Experiments with large values of ν show that the entropy for large ν is approaching the entropy for a normal distribution. In fact, it seems the difference between the entropy for a t distribution with ν degrees of freedom and the entropy of a standard normal distribution is asymptotic to 1/ν.

    normal_entropy = 0.5*(log(2*pi) + 1)
    for i in range(5):
        print(t_entropy(10**i)- normal_entropy)

This prints

    1.112085713764618
    0.10232395977100861
    0.010024832113557203
    0.0010002498337291499
    0.00010000250146458001

Analytical evaluation

There are tidy expressions for the ψ function at a few special arguments, including 1 and 1/2. And the beta function has a special value at (1/2, 1/2).

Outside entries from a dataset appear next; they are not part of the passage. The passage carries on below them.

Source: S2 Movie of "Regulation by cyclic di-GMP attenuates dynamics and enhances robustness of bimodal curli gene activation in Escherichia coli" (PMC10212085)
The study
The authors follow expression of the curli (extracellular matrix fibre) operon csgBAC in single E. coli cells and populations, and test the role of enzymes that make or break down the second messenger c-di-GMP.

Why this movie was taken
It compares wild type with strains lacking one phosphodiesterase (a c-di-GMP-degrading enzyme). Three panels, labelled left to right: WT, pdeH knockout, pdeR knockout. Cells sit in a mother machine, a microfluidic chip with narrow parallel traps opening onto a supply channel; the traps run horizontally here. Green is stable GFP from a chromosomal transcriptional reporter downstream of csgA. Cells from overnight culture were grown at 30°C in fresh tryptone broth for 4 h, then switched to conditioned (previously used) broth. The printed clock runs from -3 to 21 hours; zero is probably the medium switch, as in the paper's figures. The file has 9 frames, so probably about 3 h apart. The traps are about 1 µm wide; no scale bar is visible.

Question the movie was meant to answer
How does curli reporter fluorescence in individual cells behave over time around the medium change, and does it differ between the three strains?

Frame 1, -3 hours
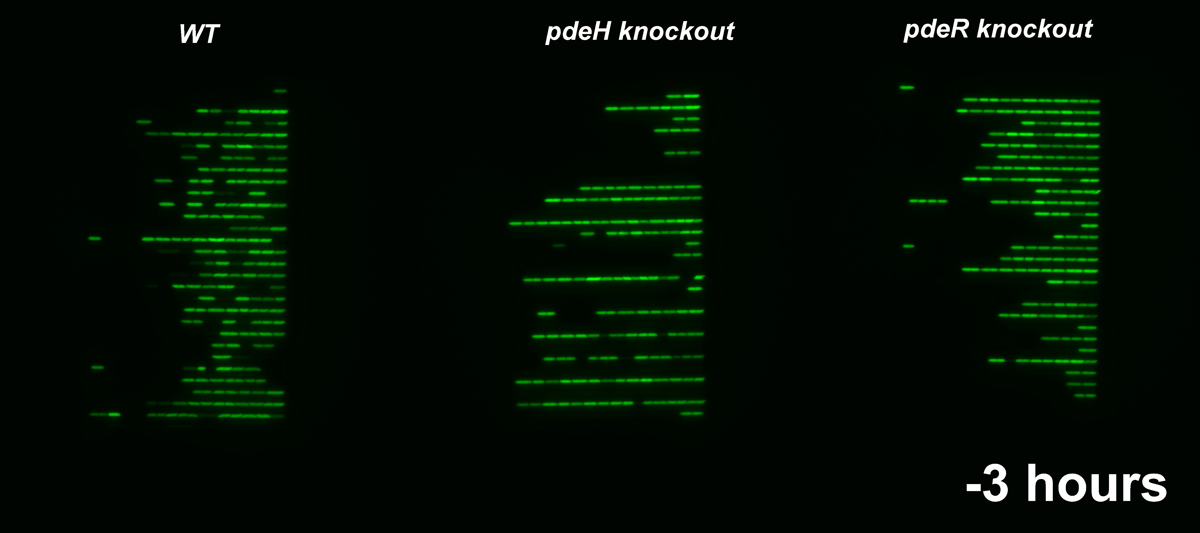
Each trap holds a file of E. coli that came out of overnight culture with the csgBAC reporter already made, so most visible cells are bright before the medium switch. The aligned ends of the files are probably the closed ends of the traps, with the supply channel beyond the other ends. In other work, as growth slows, the stress sigma factor RpoS and the regulator MlrA switch on csgD, and CsgD then activates csgBAC, which encodes the curli subunits. c-di-GMP favours this step: PdeH lowers the general pool, while PdeR, when not occupied degrading c-di-GMP, restrains the cyclase DgcM and MlrA. Losing either enzyme should therefore ease activation.

Because GFP is stable, present brightness records past transcription and should fade mainly by dilution as cells grow in fresh broth. Conditioned broth will then test which cells reactivate the operon.

Wild-type files mix bright cells, dim cells and dark gaps, consistent with curli being on in only some cells, though fluorescence alone cannot separate an off cell from empty space. Both knockouts have more continuous bright files, yet neighbouring pdeR cells still differ severalfold in brightness, so activation there is not uniform. One frame cannot show whether any cell is growing or transcribing now.

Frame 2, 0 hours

We have ψ(1) = -γ and ψ(1/2) = -2 log 2 – γ where γ is the Euler–Mascheroni constant. So the first half of the expression for the entropy of a t distribution with 1 degree of freedom reduces to 2 log 2. Also, B(1/2, 1/2) = π. Adding these together we get 2 log 2 + log π which is the same as log 4π.

For large z, we have the asymptotic series

\psi(z) \sim \log(z) - \frac{1}{2z}

See, for example, A&S 6.3.18. We’ll also need the well-known fact that log(1 + z) ∼ z. for small z,

\begin{align*} \frac{\nu+1}{2} \left( \psi\left(\frac{\nu + 1}{2}\right) - \psi\left(\frac{\nu}{2}\right) \right) &\sim \frac{\nu + 1}{2}\left( \log\left(\frac{\nu+1}{\nu}\right) - \frac{1}{\nu+1} + \frac{1}{\nu}\right ) \\ &\sim \frac{\nu+1}{2}\left(\frac{1}{\nu} - \frac{1}{\nu+1} + \frac{1}{\nu} \right) \\ &= \frac{1}{2} + \frac{1}{\nu} \end{align*}

Next we use the definition of the beta function as a ratio of gamma functions, the fact that Γ(1/2) = √π, and the asymptotic formula here to find that

B\left(\frac{\nu}{2}, \frac{1}{2} \right ) = \frac{\Gamma(\nu/2) \,\Gamma(1/2)}{\Gamma((\nu +1)/2)} \sim \sqrt{\frac{2\pi}{\nu}}

This shows that the entropy of a Student t random variable with ν degrees of freedom is asymptotically

\frac{1}{2} + \frac{\log 2\pi}{2} + \frac{1}{\nu}

for large ν. This shows that we do indeed get the entropy of a normal random variable in the limit, and that the difference between the Student t and normal entropies is asymptotically 1/ν, proving the conjecture inspired by the numerical experiment above.